In the future I would ask the Ophthalmologist to measure my eye pressure. I would ask them to image blood flow to the eyes. Maybe they could explain why the right eye goes out, but not the left. But what will these measurements really yield, besides data about a problem that can't be solved.

An Ophthalmologist should be knowledgeable about neurologic conditions involving optical nerves including nystagmus, migraine auras, ischemic stroke, sinus tachycardia, etc. The problem with doctor’s “specializing” in anything, is they become willfully unaware of important peripheral information, which would allow them to assist a patient who comes in with a complex problem. “Not my Specialty” is a tactic doctors use to avoid helping patients when symptoms don't have an simple solution.

Why isn't medicine treated the same as other professions? When one goes to the mechanic, and the mechanic cannot find a problem with the car, the mechanic doesn’t charge you for not helping you. When you go to a lawyer for help with a standard legal issue, unless the lawyer wins the case, they don’t get paid. But when you go to a doctor you are expected to pay in full – even when they decide not to help you.

Wednesday, April 3, 2013

“Remember to spay and neuter your poor” and other advice from StephenColbert

“Remember to spay and neuter your poor!”

“Why don’t we put up a prescription booth. Just grab as many pills as you can in 30 seconds. Who knows? One of them might cure you. The others might get you high.”

A couple of bombshells this week from Stephen Colbert. After laughing I felt alarmed at the truth in these observations. In the first statement, you can replace "poor" with "sick" and it still makes sense. In America, those that lose their health typically lose their job and health insurance at the same time. This triple whammy is common. That’s partly why SSI offices are filled with those who have lost the ability to care for themselves, or to get the medical care they need. The other reason is the baby boomer generation is now at the age where neuro-psych afflictions tend to become disabling among those carrying the genes.
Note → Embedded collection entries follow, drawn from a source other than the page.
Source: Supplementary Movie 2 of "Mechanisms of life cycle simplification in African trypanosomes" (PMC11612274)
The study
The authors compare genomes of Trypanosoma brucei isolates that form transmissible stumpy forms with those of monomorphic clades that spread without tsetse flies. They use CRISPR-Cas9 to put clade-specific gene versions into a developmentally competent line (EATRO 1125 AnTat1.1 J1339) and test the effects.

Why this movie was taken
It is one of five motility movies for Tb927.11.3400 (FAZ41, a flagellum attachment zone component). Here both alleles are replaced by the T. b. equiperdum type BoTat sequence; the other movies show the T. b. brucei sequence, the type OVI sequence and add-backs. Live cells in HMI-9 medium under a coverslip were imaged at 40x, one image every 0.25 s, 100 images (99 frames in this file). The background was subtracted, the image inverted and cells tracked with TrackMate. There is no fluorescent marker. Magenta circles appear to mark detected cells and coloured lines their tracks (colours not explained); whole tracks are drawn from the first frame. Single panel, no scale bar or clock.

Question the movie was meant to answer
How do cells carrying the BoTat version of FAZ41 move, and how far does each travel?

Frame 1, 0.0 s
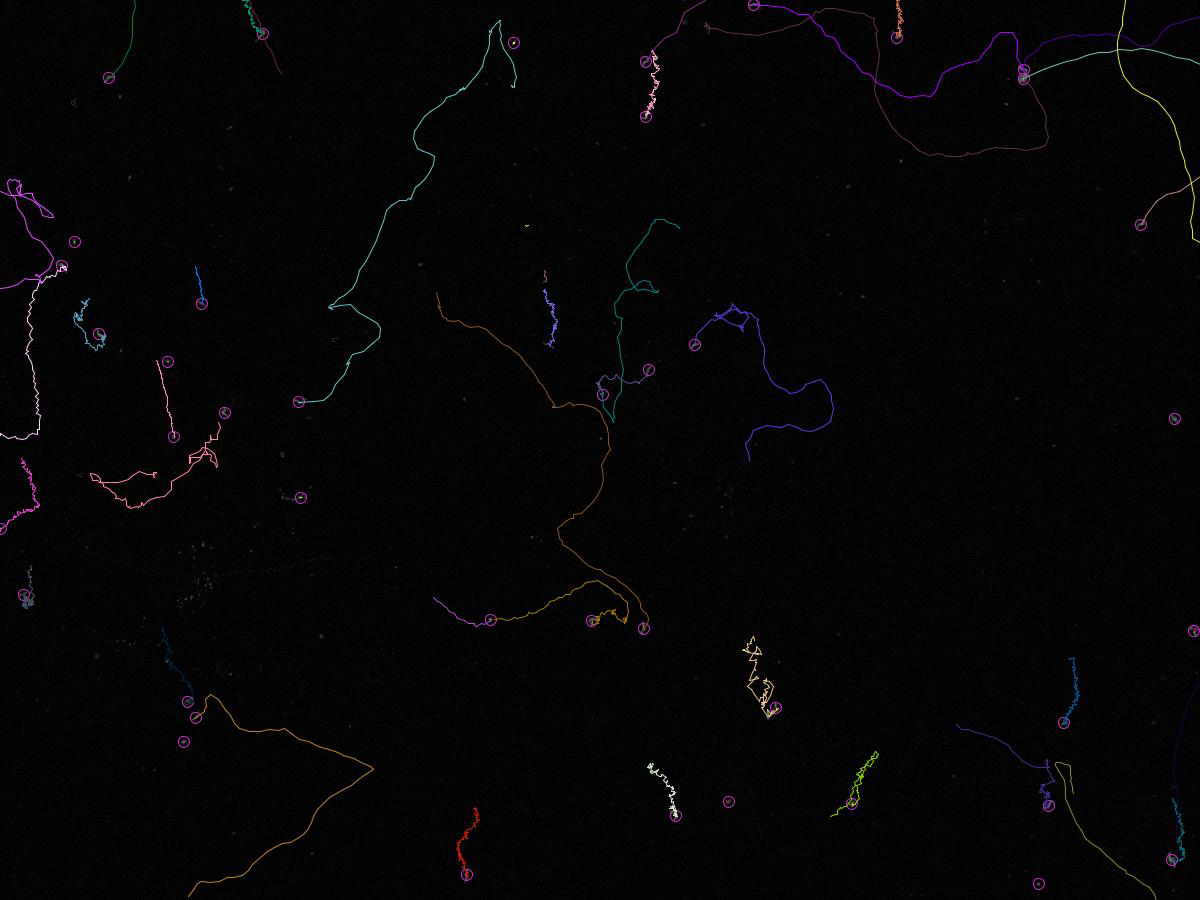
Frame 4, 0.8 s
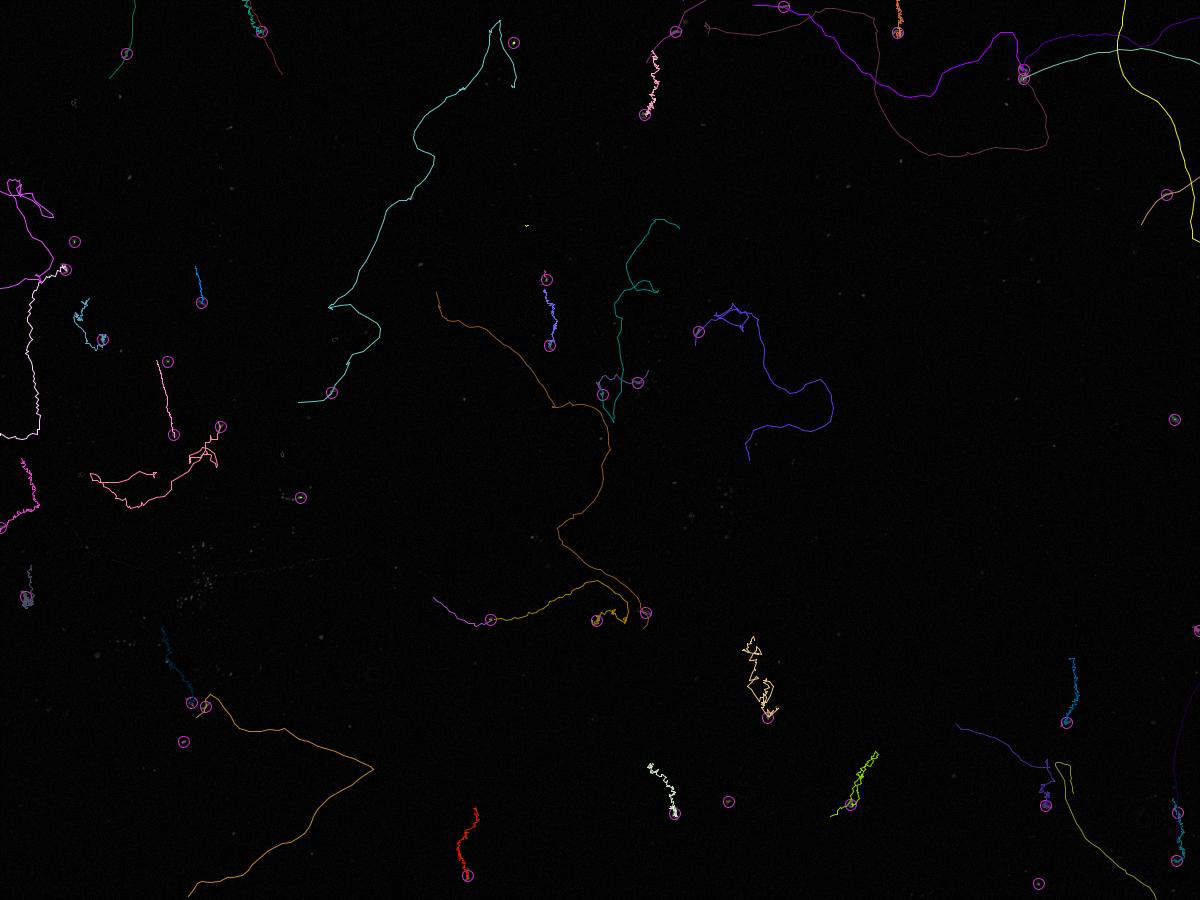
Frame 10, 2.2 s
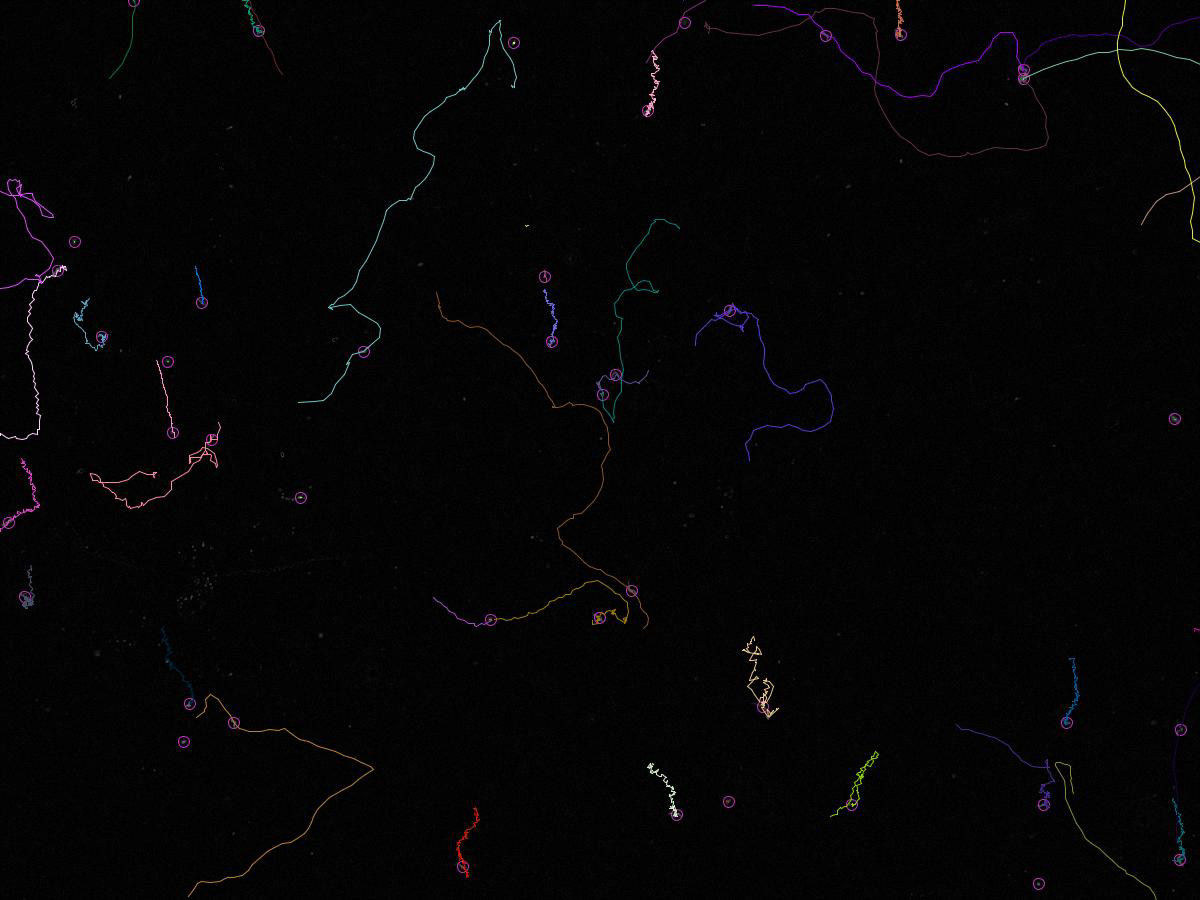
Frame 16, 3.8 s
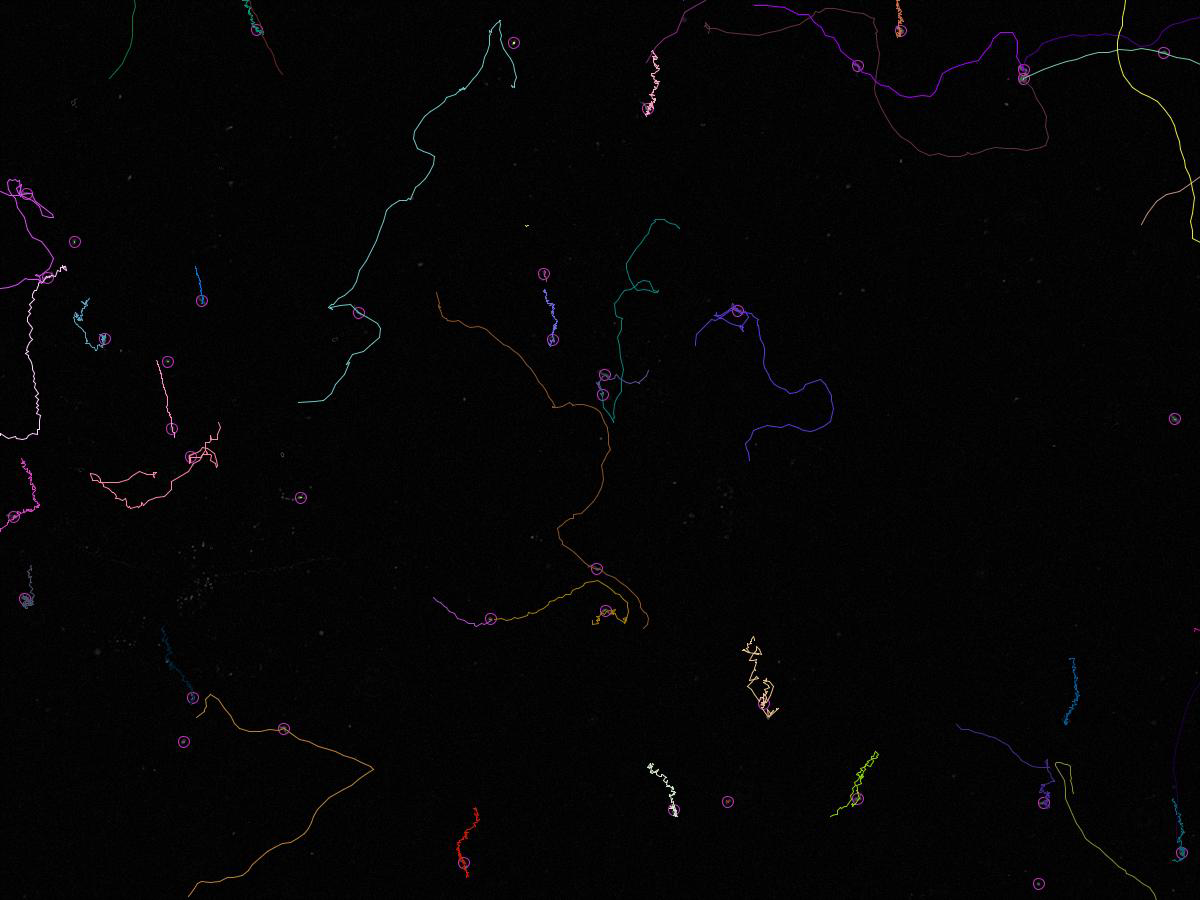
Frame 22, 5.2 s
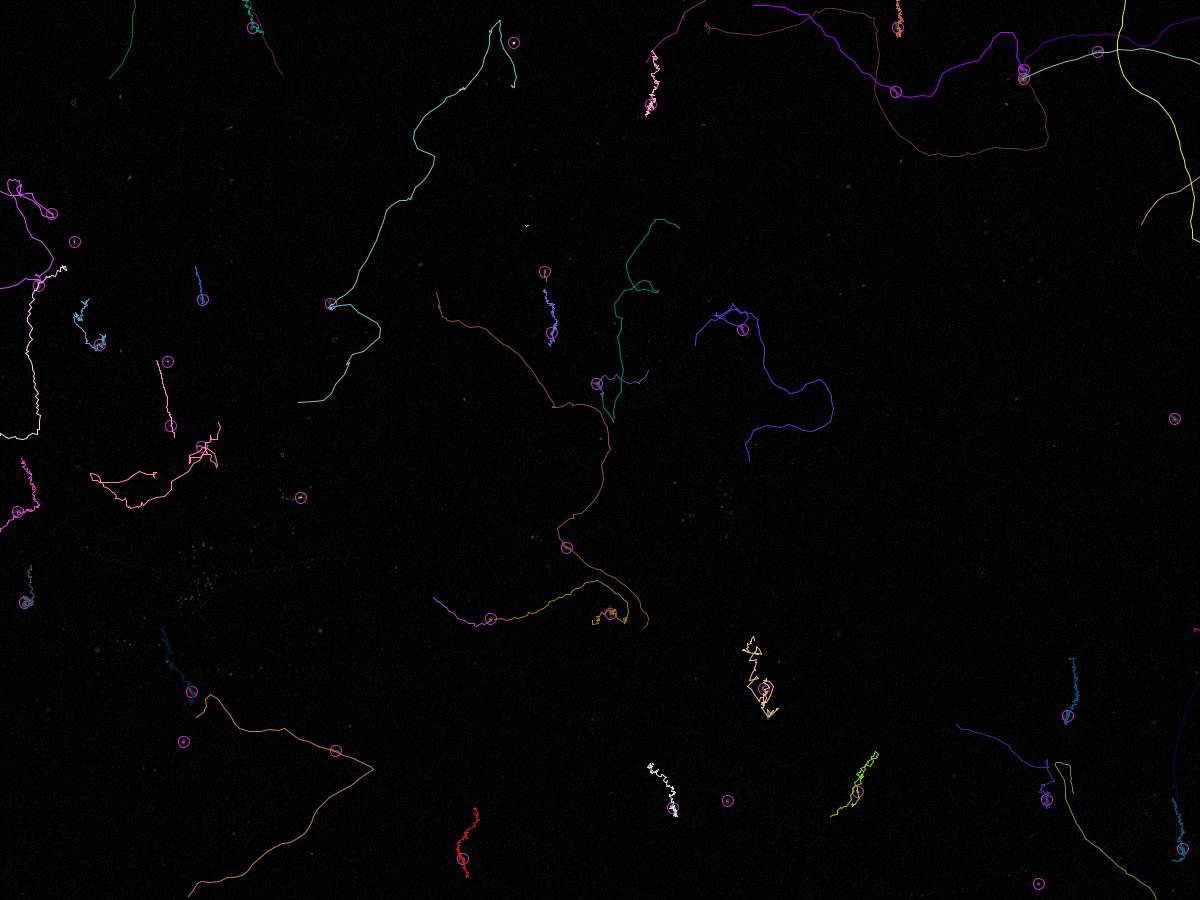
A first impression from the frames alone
A cell held in a tight knot for about 17 s, then released into the shared drift. This cell shuffles within about one circle width until about 17.5 s, while the neighbour on a straight short path drifts steadily past the same stretch of time. It then leaves the knot and moves in nearly the drift direction, at about the neighbour's pace, to the end of the movie. The knot-then-tail shape fits a cell tethered to the glass, perhaps by one end or the flagellum, that detaches abruptly while still wriggling. My notes grouped it with the drifting cells and missed this switch. Tethering is an inference: the cell could instead have been beating just enough to hold station and then lost thrust, or moved from still fluid near the glass into faster flow.

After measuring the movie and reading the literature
A wriggling trypanosome holds station, then moves off
One wriggling trypanosome stayed in almost the same place for about 16 seconds while its neighbours drifted past, then moved off slightly faster than the drift; whether it was briefly stuck to the glass or swimming weakly against the flow cannot be told from this movie.

What holds the cell is untested. The check that would settle it, seeing one fixed point on the body, cannot be run here, because the drawn track covers the cell during the hold and its image is only about 10 px long.

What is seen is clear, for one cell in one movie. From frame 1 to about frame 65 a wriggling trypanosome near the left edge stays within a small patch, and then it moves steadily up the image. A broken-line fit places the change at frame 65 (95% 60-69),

The second statement reflects the attitude about pills among American doctors, particularly those treating neuro psych patients. Many such patients take 40 or 60 pills daily. Typically doctors aren’t aware of counter-indications, so it is important for individuals to research the latest info re: which pills cannot be taken together, or by patients with a particular diagnosis. Genetics also plays a role in whether medication will be effective – or create significant problems. So discuss with family members with the same diagnoses. Fatalities and serious conditions resulting from pill toxicity are not uncommon - they show up on records and death certificates as Myocardial Infarction (heart failure), liver failure, kidney failure, etc. Unfortunately pill incompatibility, pharma-toxicology risks, and the role of genetics is not discussed between doctors and their patients.

I hope Colbert continues to draw attention to these issues. Maybe humor is the best way to draw people toward a constructive dialogue.